Thoracic lesion level and severity after human SCI are independently associated with enhanced ‘neurogenic’ risk of SCI-associated pneumonia (SCI-AP). (A) Sympathetic innervation (preganglionic, postganglionic) of immunological relevant organs in humans. SCI rostral to Th5 (Th1–Th4) will result in preganglionic injury to sympathetic efferents whereas Th5–Th8 SCI spares some and SCI Th9–Th12 most sympathetic efferents to the ganglion coeliacum. (B) We compared motor complete (AIS A and B patients, grey bars, given the excellent correspondence between somatic and complete sympathetic lesions in this population) with motor incomplete patients (AIS C and D, white bars) with enhanced sparing of sympathetic outflow.

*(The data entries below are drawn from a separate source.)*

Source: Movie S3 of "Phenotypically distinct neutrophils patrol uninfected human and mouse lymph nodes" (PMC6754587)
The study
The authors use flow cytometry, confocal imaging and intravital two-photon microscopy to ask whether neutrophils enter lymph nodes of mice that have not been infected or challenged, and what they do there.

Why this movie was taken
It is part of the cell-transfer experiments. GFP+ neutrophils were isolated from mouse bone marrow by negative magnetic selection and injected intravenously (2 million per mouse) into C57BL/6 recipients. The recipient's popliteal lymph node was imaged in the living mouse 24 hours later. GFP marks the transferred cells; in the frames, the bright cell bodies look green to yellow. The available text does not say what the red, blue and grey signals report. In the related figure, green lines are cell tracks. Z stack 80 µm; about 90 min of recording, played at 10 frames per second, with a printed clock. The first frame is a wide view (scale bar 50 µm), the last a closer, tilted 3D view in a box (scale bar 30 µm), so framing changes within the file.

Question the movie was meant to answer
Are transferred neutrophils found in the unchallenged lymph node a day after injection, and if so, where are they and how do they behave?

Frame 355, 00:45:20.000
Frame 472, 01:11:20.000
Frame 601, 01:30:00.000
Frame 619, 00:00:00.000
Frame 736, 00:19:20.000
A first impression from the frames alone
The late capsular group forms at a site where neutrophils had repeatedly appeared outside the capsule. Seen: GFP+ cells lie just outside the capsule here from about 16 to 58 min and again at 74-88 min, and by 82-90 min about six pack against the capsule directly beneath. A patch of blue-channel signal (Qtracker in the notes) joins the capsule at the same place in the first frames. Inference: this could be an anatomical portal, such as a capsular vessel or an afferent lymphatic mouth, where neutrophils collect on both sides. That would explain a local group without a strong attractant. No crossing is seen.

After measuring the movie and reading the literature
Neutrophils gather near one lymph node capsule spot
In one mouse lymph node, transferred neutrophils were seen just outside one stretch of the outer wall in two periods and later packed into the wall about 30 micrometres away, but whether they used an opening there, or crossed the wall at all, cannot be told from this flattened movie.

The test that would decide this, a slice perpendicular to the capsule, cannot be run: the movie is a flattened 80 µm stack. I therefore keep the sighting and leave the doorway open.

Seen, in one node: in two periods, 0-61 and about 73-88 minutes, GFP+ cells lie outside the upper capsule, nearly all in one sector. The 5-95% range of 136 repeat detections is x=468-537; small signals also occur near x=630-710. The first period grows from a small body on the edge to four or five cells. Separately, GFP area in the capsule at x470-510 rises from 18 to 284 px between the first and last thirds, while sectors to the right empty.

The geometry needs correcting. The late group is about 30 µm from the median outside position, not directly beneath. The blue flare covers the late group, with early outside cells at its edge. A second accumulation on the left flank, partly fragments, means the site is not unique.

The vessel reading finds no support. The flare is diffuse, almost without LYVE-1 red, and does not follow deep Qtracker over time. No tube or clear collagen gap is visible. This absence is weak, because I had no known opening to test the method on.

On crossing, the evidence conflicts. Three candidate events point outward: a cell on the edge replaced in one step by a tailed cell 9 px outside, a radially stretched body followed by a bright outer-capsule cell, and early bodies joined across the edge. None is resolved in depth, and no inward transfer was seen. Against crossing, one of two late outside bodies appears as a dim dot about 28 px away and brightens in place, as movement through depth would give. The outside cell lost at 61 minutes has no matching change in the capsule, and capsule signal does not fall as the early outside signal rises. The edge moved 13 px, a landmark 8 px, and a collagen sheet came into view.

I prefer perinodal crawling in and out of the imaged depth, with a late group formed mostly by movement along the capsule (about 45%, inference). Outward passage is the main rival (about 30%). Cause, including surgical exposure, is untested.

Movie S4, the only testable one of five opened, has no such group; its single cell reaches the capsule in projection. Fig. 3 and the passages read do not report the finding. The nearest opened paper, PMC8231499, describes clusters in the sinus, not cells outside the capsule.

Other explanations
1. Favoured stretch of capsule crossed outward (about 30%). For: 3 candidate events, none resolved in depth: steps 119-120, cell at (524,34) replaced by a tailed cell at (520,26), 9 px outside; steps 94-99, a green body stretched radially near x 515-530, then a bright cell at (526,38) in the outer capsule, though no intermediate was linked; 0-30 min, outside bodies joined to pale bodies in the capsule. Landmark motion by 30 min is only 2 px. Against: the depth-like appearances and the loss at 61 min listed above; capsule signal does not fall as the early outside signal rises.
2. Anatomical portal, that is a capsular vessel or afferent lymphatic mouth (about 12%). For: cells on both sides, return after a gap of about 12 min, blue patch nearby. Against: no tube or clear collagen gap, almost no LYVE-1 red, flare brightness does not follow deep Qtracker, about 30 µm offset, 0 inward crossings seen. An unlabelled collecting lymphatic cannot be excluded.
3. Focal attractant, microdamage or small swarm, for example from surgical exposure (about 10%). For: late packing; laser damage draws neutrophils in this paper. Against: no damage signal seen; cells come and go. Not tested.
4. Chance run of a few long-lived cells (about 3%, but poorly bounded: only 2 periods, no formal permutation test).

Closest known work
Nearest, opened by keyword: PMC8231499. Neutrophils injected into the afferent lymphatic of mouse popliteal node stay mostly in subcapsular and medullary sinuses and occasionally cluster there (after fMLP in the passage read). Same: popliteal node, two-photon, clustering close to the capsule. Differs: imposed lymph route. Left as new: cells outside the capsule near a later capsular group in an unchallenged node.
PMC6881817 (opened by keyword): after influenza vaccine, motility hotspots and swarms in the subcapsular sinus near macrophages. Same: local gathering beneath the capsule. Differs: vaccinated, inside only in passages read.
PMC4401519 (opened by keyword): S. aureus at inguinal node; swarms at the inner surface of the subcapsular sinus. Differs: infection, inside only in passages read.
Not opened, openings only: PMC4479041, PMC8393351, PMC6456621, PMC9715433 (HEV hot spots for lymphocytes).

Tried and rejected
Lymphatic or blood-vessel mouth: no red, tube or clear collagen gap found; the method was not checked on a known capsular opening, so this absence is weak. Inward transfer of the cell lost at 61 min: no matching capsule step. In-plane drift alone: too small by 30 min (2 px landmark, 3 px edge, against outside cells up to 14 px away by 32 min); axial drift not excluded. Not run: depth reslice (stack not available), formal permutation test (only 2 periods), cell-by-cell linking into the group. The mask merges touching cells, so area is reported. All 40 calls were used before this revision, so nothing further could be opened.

Relative frequency of pneumonia is shown in motor complete versus motor incomplete SCI patients, categorized as high (Th1–Th4), mid (Th5–Th8) or low (Th9–Th12) thoracic injury level. Within the group of Th1–Th4 patients, pneumonia rates are significantly different between motor complete and incomplete patients, whereas no differences between the groups were detectable in lower thoracic levels. Error bars represent 95% CI. Differences within the neurological level categories were assessed with the chi-square test. Patient numbers: motor complete Th1–Th4, n = 317, Th5–Th8 n = 271, Th9–Th12 n = 451; motor incomplete Th1–Th4, n = 41, Th5–Th8 n = 34, Th9–Th12 n = 107.

Figure 8

Neurogenic pathophysiology and targets of maladaptive sympathetic signalling perpetuating functional SCI-IDS after SCI. Under physiological conditions excitatory sympathetic signals are controlled by supraspinal inhibition. After SCI, loss of supraspinal control leads to spinally generated sympathetic nerve activity (SNA). SNA originates below SCI injury and leads to maladaptive efferent sympathetic activity signalling to the spleen. It is able to culminate in large excitatory spinal sympathetic reflexes. Spinal sympathetic reflexes occur in analogy to pathological Babinksi motor reflexes, caused by a loss of supraspinal (bulbospinal) tonic inhibition (‘Sympathico-Babinski’). Disinhibited spinally generated sympathetic nerve activity after high thoracic (Th3) SCI leads to ad hoc induction of excitatory SNA burst entering the splenic nerve (Dembowsky et al., 1980; Taylor and Schramm, 1987) associated with increased levels of norepinephrine (NE) in the spleen, which in turn causes apoptosis of immune cells in the spleen (Lucin et al., 2007, 2009). This results in a decrease of spleen size and an elevated susceptibility to infection. Blocking SNA signaling to the spleen (‘shielding’) by preceding peripheral denervation of the splenic nerve ameliorates functional SCI-IDS and bacterial load after Th3-SCI. Moreover, here we identify the peripheral splenic nerve as a target for immunomodulation after SCI in order to restore impaired host defense after SCI (SCI-IDS) by blocking SNA to the spleen. Spleen shielding may be an interventional strategy to ameliorate functional SCI-IDS to prevent infections in patients at risk.